⟨

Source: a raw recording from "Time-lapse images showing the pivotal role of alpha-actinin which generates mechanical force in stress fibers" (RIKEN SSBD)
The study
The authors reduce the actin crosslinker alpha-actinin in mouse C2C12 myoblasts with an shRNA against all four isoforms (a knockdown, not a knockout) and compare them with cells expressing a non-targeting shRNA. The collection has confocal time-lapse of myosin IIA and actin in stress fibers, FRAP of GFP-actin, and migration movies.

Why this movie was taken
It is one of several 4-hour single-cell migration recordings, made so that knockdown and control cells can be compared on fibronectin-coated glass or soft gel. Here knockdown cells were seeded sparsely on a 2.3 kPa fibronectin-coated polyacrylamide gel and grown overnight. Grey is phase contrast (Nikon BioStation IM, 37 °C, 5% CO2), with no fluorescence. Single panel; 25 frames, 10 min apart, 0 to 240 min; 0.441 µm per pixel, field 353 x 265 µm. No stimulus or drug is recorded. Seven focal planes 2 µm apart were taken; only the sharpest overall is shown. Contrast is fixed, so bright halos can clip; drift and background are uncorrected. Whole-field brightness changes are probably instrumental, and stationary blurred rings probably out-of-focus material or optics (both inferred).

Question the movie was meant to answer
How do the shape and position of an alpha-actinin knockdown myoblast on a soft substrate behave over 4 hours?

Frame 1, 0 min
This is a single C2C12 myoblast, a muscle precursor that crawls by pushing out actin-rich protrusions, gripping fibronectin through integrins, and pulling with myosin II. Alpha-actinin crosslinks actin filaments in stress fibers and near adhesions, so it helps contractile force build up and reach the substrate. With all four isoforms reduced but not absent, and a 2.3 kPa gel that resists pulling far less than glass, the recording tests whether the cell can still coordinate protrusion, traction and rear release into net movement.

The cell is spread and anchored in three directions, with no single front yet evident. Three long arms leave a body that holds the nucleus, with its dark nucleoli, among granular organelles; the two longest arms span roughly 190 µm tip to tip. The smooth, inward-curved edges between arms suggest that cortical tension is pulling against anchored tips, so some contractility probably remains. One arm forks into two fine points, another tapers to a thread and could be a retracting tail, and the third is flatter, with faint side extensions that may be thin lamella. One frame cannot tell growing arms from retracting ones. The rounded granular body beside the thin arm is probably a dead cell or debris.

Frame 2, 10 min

⟩
⟨

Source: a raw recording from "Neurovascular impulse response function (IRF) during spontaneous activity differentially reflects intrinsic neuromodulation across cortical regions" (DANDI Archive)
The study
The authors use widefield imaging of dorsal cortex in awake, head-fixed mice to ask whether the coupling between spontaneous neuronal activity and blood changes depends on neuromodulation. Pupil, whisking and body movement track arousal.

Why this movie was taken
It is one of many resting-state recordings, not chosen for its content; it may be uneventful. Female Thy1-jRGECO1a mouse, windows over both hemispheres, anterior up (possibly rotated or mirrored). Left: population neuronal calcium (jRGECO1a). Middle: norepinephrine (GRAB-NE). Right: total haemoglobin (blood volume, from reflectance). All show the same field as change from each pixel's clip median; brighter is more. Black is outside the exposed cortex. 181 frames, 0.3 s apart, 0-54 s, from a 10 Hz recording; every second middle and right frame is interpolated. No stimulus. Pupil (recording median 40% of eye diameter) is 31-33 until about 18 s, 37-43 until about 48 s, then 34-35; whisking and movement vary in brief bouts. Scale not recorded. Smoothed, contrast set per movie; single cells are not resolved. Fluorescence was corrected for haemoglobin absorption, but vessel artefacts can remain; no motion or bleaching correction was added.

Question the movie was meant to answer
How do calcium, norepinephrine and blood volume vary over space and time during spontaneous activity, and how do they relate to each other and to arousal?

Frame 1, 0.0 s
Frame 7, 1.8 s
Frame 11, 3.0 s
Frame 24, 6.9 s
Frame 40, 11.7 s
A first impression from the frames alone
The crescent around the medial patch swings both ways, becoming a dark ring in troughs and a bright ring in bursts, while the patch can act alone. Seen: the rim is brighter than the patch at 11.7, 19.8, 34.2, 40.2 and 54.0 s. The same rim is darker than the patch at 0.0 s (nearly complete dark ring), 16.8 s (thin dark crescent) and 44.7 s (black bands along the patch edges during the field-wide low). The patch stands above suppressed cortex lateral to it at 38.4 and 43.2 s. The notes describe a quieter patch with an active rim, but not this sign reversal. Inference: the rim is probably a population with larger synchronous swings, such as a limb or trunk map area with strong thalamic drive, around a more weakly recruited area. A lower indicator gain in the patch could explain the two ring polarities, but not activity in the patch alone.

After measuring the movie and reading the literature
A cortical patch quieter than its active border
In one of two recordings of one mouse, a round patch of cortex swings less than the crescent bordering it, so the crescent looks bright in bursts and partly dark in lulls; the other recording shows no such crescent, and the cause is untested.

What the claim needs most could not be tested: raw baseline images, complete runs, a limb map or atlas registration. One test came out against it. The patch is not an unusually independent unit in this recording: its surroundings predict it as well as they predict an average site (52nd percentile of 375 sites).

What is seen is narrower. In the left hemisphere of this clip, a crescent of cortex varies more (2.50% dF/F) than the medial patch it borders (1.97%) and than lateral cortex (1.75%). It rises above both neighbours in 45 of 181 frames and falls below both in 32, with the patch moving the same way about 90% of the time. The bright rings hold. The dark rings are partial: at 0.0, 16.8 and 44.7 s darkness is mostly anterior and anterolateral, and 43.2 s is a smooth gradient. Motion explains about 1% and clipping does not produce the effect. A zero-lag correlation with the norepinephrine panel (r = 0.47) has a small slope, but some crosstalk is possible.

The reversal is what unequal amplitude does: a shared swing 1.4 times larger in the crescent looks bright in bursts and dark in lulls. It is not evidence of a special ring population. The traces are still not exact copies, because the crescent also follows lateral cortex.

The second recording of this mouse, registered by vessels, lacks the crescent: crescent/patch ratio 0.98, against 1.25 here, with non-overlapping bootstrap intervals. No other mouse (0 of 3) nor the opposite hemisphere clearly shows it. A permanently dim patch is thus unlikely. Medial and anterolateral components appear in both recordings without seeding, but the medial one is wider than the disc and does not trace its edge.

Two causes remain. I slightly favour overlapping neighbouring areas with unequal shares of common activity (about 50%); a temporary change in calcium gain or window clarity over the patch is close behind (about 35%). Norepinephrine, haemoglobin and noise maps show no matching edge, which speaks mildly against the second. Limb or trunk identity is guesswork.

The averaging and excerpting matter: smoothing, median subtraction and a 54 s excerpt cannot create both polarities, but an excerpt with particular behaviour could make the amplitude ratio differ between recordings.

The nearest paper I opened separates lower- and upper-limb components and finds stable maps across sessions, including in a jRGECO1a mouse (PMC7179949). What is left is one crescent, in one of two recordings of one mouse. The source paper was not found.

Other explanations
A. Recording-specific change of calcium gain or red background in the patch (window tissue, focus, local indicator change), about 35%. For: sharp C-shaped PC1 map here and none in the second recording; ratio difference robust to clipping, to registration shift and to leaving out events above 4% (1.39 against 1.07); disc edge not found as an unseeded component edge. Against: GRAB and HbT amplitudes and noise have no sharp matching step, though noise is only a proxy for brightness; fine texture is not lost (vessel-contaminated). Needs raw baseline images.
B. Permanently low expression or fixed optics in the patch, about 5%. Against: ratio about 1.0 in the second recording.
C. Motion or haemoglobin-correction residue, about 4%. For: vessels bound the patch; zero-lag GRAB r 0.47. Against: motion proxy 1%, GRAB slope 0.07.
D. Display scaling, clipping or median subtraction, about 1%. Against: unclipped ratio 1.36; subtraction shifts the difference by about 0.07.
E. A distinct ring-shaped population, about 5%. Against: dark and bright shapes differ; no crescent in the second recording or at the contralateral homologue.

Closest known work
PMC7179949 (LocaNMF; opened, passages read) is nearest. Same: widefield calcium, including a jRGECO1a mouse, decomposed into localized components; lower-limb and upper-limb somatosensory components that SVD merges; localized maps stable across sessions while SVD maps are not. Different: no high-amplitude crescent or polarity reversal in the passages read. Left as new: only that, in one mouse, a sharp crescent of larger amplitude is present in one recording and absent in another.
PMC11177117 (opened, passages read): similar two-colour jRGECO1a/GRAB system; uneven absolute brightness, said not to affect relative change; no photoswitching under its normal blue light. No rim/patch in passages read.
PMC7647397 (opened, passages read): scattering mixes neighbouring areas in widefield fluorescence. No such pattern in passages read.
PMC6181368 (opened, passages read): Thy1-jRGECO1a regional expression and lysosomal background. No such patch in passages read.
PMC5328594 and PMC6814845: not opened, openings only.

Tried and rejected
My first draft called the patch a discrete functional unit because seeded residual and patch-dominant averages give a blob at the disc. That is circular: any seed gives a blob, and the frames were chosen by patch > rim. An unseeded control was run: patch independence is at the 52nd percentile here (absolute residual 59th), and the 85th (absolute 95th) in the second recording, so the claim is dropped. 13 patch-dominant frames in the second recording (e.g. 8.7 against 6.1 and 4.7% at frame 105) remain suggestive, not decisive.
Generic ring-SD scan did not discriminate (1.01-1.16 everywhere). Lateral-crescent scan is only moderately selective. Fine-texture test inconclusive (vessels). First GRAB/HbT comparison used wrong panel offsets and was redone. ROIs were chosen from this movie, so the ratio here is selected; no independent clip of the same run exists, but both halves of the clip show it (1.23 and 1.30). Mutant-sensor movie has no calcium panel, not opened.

⟩

Work required
The exact lines of the material above starting at the one that contains "The authors use" and ending at the one that contains "Frame 40, 11.7 s" are what to retype; leave out everything else.

Answer area
The authors use widefield imaging of dorsal cortex in awake, head-fixed mice to ask whether the coupling between spontaneous neuronal activity and blood changes depends on neuromodulation. Pupil, whisking and body movement track arousal.

Why this movie was taken
It is one of many resting-state recordings, not chosen for its content; it may be uneventful. Female Thy1-jRGECO1a mouse, windows over both hemispheres, anterior up (possibly rotated or mirrored). Left: population neuronal calcium (jRGECO1a). Middle: norepinephrine (GRAB-NE). Right: total haemoglobin (blood volume, from reflectance). All show the same field as change from each pixel's clip median; brighter is more. Black is outside the exposed cortex. 181 frames, 0.3 s apart, 0-54 s, from a 10 Hz recording; every second middle and right frame is interpolated. No stimulus. Pupil (recording median 40% of eye diameter) is 31-33 until about 18 s, 37-43 until about 48 s, then 34-35; whisking and movement vary in brief bouts. Scale not recorded. Smoothed, contrast set per movie; single cells are not resolved. Fluorescence was corrected for haemoglobin absorption, but vessel artefacts can remain; no motion or bleaching correction was added.

Question the movie was meant to answer
How do calcium, norepinephrine and blood volume vary over space and time during spontaneous activity, and how do they relate to each other and to arousal?

Frame 1, 0.0 s
Frame 7, 1.8 s
Frame 11, 3.0 s
Frame 24, 6.9 s
Frame 40, 11.7 s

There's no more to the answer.